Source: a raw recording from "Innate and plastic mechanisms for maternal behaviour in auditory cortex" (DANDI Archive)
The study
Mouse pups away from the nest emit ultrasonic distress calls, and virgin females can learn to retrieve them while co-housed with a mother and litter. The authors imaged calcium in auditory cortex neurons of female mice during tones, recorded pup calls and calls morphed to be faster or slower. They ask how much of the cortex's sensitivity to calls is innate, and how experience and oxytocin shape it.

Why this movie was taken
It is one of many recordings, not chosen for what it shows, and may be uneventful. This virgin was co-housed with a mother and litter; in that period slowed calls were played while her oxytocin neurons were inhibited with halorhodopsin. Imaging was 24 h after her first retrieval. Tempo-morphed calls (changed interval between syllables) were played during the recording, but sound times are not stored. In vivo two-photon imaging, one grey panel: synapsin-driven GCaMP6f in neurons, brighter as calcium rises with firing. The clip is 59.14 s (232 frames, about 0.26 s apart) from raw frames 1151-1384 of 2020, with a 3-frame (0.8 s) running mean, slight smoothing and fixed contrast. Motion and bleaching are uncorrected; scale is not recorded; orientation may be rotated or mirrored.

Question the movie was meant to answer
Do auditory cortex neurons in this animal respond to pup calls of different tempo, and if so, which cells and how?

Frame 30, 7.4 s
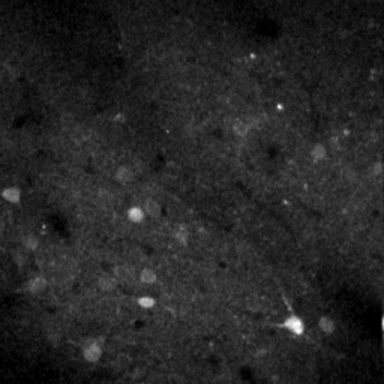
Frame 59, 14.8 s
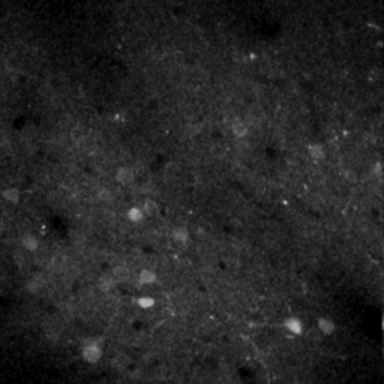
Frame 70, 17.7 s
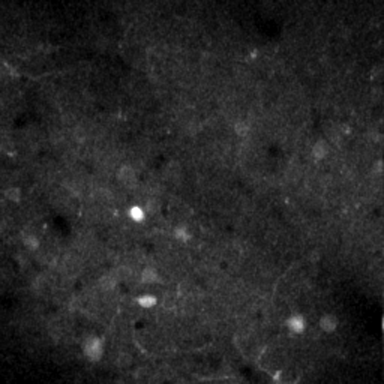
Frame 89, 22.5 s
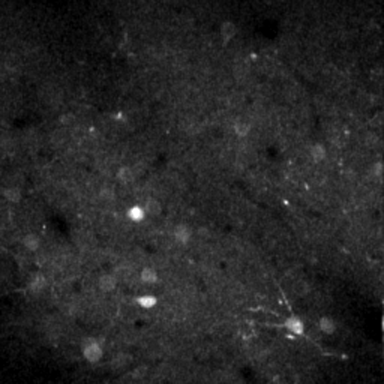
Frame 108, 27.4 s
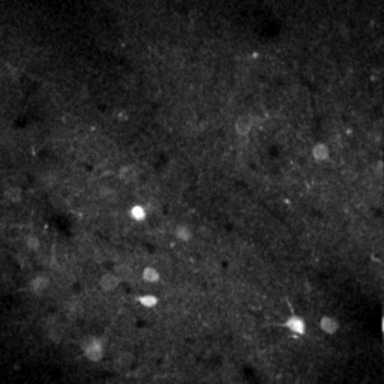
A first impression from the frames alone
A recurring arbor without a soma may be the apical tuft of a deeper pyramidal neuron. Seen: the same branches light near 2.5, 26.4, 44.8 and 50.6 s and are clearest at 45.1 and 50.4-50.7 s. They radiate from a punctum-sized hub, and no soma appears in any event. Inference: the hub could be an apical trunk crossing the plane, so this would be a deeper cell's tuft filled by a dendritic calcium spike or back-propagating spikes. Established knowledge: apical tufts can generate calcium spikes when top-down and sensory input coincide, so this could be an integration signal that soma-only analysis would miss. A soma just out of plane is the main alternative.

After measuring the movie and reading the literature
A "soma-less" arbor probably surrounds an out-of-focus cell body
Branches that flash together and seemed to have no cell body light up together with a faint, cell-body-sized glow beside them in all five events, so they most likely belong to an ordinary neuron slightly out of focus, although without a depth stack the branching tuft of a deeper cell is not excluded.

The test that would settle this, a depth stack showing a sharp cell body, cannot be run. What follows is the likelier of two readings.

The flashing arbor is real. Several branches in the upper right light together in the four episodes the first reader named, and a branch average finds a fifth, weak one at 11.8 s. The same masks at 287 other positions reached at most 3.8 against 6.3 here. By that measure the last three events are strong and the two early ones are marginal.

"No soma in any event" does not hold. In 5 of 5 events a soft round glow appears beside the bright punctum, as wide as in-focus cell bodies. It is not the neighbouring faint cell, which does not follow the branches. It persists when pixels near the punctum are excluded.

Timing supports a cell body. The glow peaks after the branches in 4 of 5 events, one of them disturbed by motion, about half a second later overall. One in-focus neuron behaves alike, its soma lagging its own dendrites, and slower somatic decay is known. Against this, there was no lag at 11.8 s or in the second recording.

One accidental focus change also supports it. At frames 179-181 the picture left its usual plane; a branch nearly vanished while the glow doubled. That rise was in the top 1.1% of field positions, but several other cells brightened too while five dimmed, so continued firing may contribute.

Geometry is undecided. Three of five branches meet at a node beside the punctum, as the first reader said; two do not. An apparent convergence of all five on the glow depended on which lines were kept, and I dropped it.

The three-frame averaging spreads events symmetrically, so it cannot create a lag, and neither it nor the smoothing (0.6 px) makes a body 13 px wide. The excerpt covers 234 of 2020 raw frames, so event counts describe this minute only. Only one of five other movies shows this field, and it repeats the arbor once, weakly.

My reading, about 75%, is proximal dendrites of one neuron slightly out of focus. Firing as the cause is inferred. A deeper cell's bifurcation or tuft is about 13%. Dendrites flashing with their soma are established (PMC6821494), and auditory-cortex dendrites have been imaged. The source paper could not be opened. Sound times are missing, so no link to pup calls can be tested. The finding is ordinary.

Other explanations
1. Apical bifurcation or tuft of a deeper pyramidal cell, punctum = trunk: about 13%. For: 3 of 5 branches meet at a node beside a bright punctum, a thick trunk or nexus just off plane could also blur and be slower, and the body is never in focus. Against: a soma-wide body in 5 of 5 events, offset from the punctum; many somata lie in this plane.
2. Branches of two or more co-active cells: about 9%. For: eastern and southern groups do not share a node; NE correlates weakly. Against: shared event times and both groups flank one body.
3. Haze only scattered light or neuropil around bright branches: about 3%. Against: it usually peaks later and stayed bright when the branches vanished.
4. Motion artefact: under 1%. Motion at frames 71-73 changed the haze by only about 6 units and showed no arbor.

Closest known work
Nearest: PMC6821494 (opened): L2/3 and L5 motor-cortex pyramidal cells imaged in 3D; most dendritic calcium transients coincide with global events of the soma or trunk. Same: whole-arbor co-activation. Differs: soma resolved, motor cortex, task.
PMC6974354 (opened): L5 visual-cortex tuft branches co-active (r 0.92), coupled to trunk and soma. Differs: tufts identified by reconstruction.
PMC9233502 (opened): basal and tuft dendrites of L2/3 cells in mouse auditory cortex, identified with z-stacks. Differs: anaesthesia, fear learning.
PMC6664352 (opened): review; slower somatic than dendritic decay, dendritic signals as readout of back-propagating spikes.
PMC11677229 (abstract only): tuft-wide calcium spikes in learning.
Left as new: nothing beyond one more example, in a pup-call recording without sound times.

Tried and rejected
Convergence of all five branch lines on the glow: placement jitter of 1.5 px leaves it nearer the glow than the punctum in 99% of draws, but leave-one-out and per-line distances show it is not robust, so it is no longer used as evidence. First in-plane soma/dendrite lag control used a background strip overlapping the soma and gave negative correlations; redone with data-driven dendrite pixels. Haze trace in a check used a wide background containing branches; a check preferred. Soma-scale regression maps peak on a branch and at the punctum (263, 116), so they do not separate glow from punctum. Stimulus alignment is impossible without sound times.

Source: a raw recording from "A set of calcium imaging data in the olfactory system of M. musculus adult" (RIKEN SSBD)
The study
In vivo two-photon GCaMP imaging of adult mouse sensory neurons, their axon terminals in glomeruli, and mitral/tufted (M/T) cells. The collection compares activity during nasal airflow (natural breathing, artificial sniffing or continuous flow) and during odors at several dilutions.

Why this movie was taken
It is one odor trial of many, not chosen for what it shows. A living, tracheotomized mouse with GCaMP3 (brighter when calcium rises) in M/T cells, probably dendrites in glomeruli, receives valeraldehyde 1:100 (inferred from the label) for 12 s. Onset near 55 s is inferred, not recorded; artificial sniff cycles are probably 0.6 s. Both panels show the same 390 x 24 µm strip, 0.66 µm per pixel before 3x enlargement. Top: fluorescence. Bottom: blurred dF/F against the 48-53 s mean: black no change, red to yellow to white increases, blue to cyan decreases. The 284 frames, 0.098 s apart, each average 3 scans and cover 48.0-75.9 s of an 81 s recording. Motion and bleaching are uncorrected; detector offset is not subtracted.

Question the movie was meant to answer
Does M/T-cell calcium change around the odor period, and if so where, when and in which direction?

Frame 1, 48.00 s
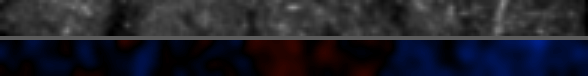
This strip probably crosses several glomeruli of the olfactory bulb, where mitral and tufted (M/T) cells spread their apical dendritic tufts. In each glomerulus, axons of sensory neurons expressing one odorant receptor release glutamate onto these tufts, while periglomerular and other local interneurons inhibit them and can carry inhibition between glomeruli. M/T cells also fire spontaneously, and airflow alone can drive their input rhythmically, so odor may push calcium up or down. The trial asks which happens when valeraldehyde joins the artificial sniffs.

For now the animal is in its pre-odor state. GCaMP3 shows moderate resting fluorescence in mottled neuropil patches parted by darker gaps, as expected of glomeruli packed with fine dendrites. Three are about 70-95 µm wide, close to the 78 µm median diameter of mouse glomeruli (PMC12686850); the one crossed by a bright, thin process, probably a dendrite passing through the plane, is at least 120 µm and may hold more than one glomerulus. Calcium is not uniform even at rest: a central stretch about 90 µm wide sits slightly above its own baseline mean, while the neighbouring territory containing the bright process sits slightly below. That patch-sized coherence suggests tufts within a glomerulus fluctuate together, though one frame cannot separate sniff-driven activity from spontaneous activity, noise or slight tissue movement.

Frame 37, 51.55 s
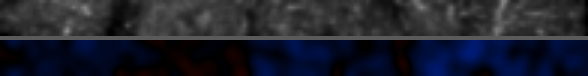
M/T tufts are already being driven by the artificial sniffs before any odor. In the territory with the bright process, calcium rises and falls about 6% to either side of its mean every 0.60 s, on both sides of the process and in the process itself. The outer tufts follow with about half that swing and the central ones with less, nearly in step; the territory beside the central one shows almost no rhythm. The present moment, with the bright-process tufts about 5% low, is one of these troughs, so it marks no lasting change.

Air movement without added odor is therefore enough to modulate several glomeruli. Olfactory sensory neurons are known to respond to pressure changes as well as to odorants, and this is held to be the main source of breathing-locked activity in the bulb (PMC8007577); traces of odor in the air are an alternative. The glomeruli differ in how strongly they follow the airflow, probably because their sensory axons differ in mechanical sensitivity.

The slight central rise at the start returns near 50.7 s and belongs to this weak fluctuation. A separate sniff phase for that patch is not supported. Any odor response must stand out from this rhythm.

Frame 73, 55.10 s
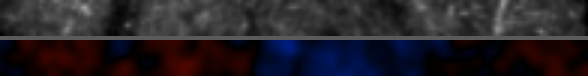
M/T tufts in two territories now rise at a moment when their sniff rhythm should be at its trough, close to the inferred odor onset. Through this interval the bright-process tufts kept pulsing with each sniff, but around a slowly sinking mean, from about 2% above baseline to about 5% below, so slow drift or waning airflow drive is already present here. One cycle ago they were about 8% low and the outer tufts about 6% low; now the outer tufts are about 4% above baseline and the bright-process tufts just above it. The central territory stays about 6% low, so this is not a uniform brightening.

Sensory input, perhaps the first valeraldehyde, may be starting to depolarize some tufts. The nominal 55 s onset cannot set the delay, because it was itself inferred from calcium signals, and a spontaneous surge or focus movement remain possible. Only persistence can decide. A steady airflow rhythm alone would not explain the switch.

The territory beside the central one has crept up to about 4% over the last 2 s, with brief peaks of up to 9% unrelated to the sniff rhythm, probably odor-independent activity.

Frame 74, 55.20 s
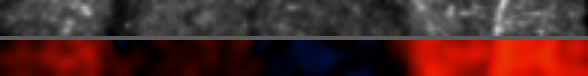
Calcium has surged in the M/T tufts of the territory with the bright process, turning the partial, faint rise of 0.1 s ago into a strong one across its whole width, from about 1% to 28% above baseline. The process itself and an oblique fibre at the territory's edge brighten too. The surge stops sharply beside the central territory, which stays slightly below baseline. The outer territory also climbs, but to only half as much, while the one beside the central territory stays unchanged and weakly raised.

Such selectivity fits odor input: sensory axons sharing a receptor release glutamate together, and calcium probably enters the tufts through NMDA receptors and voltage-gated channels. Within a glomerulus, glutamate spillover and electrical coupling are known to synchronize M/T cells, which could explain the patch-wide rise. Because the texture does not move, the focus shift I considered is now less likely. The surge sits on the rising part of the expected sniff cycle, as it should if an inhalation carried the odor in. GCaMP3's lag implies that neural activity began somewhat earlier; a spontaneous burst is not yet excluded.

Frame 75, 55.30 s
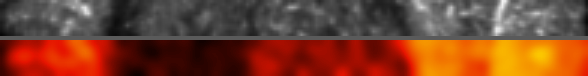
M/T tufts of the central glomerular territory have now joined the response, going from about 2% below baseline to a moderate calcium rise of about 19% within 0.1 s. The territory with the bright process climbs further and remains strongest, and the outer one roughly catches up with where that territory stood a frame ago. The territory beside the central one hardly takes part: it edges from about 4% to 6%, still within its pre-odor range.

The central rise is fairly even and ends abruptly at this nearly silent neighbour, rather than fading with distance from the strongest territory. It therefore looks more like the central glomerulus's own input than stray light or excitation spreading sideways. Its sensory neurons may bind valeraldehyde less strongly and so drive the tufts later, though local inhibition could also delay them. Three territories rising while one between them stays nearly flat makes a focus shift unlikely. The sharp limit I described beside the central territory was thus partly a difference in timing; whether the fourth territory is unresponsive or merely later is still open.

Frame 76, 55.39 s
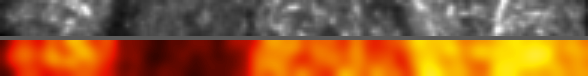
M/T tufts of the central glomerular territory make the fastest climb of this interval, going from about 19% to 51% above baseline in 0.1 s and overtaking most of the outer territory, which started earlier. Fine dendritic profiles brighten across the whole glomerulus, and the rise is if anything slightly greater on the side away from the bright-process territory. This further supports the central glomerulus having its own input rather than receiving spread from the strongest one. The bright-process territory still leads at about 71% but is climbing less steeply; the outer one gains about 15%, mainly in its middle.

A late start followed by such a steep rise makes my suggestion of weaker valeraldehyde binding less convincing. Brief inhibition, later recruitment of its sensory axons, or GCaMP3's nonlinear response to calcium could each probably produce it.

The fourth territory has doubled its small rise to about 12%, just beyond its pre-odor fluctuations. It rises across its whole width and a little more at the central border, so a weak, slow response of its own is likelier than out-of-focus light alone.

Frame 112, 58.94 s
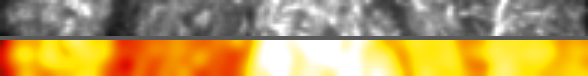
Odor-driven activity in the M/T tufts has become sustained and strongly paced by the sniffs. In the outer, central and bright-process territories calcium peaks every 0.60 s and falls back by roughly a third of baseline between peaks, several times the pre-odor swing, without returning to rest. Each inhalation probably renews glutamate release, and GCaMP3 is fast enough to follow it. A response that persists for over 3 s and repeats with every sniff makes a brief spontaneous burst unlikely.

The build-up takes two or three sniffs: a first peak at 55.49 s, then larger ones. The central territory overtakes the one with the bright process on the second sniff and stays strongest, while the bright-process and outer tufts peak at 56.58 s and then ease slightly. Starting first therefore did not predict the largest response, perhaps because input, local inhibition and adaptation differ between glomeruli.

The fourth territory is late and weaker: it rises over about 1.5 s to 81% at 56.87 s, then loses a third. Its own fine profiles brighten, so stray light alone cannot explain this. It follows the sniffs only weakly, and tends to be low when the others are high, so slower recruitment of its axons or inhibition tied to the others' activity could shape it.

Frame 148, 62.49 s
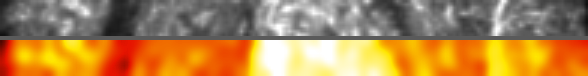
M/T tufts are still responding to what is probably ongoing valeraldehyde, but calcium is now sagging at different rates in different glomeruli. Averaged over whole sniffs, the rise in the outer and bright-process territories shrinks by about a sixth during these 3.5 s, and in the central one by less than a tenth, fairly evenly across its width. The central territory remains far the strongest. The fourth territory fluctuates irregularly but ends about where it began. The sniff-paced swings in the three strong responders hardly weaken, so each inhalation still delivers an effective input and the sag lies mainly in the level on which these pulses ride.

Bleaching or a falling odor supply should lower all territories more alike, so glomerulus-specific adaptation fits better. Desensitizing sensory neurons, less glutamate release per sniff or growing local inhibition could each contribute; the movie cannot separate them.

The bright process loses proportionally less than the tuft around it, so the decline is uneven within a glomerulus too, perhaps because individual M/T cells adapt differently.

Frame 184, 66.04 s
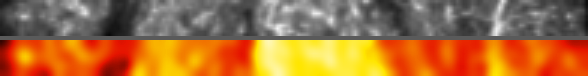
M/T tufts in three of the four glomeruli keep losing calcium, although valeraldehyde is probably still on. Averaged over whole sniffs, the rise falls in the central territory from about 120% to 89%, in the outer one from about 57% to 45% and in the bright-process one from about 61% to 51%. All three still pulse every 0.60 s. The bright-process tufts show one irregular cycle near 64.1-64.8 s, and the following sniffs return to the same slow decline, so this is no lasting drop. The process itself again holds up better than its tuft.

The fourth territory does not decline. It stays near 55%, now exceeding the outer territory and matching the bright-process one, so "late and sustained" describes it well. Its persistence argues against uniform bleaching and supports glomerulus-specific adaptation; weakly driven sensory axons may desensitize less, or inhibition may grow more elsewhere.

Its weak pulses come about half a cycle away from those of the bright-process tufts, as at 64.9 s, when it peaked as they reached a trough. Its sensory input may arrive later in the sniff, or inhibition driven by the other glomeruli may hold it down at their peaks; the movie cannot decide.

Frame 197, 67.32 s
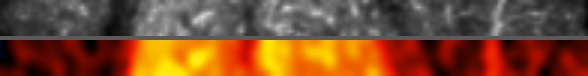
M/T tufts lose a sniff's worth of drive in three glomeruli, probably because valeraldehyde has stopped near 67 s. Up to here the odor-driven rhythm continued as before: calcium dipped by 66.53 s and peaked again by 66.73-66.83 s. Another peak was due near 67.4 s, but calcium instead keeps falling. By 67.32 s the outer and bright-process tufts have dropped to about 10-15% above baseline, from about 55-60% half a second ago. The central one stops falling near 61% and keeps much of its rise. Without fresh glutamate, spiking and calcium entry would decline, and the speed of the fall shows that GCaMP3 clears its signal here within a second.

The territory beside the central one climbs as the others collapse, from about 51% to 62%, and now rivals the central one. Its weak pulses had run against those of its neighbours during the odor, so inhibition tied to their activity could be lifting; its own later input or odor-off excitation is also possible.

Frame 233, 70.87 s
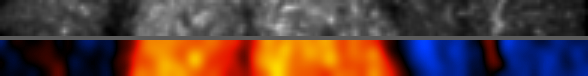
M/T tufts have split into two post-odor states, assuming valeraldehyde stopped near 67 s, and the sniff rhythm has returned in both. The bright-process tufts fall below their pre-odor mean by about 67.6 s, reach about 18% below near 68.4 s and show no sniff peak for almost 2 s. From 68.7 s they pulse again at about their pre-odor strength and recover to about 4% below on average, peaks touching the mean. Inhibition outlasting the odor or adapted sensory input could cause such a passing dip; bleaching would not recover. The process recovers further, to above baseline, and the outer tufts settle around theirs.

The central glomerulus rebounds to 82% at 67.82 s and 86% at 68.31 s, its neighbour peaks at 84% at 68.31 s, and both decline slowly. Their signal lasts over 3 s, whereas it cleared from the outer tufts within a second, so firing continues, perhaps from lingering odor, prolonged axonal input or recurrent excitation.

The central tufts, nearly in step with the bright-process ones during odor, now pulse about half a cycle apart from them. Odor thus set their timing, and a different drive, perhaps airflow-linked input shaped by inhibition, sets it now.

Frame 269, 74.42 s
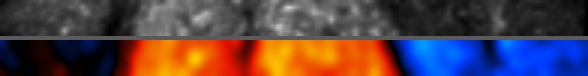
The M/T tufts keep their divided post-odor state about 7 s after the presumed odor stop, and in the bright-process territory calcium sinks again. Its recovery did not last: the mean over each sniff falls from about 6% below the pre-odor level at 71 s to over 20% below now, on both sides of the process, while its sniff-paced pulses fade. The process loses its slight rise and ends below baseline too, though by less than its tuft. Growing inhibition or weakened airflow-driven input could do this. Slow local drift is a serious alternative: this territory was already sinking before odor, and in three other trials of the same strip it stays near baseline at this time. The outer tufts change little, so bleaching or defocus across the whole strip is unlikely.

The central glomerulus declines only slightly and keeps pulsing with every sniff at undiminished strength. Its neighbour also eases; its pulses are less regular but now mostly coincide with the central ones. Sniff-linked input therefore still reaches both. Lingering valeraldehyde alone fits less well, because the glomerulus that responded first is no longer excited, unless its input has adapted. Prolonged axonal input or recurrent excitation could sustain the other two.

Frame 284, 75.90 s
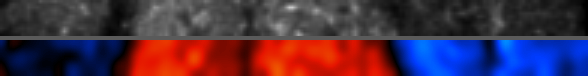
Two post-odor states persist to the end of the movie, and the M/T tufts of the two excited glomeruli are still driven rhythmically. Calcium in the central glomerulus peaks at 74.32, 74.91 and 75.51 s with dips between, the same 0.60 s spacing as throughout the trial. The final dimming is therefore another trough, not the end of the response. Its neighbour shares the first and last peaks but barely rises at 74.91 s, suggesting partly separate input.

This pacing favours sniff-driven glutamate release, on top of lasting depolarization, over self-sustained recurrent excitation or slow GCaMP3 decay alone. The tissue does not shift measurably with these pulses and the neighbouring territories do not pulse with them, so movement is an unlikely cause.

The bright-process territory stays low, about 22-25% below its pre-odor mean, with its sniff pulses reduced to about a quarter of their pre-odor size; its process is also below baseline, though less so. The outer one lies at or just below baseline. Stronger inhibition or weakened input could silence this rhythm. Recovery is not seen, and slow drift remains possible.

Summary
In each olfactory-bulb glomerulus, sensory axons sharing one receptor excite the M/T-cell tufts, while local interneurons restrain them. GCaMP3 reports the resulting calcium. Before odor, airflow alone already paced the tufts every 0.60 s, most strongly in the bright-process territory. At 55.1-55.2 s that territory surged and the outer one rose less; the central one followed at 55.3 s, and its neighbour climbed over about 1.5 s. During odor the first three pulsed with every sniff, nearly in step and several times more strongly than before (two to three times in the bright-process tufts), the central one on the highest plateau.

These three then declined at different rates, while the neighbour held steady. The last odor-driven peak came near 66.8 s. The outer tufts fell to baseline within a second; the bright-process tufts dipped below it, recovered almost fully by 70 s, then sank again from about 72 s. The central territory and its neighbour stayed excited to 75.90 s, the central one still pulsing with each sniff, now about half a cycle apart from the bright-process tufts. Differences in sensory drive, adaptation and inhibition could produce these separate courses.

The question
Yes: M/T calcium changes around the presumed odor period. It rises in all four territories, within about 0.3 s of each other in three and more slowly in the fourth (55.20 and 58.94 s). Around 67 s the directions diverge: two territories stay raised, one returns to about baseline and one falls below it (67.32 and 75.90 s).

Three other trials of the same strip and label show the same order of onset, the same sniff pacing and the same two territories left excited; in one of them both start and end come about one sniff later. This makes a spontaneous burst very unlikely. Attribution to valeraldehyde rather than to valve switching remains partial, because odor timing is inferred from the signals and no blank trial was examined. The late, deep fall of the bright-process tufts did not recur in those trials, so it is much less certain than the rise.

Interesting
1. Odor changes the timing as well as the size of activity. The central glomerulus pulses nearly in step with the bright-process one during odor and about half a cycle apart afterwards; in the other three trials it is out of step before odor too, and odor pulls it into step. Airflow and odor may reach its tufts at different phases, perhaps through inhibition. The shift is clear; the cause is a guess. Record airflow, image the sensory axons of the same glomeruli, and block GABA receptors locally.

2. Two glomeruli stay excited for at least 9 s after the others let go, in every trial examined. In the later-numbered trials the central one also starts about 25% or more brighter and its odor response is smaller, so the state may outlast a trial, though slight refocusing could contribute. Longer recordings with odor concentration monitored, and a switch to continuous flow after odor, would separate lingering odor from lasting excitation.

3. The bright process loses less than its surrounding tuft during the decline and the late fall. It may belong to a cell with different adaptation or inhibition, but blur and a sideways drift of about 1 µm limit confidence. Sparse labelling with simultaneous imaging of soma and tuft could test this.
━━━━
__Task brief__. Having found the line with "The build-up takes" and the line with "M/T tufts are still" in the material above, write out exactly those two and every line between, leaving the pictures out.

__Solution to this problem__.
The build-up takes two or three sniffs: a first peak at 55.49 s, then larger ones. The central territory overtakes the one with the bright process on the second sniff and stays strongest, while the bright-process and outer tufts peak at 56.58 s and then ease slightly. Starting first therefore did not predict the largest response, perhaps because input, local inhibition and adaptation differ between glomeruli.

The fourth territory is late and weaker: it rises over about 1.5 s to 81% at 56.87 s, then loses a third. Its own fine profiles brighten, so stray light alone cannot explain this. It follows the sniffs only weakly, and tends to be low when the others are high, so slower recruitment of its axons or inhibition tied to the others' activity could shape it.

Frame 148, 62.49 s
M/T tufts are still responding to what is probably ongoing valeraldehyde, but calcium is now sagging at different rates in different glomeruli. Averaged over whole sniffs, the rise in the outer and bright-process territories shrinks by about a sixth during these 3.5 s, and in the central one by less than a tenth, fairly evenly across its width. The central territory remains far the strongest. The fourth territory fluctuates irregularly but ends about where it began. The sniff-paced swings in the three strong responders hardly weaken, so each inhalation still delivers an effective input and the sag lies mainly in the level on which these pulses ride.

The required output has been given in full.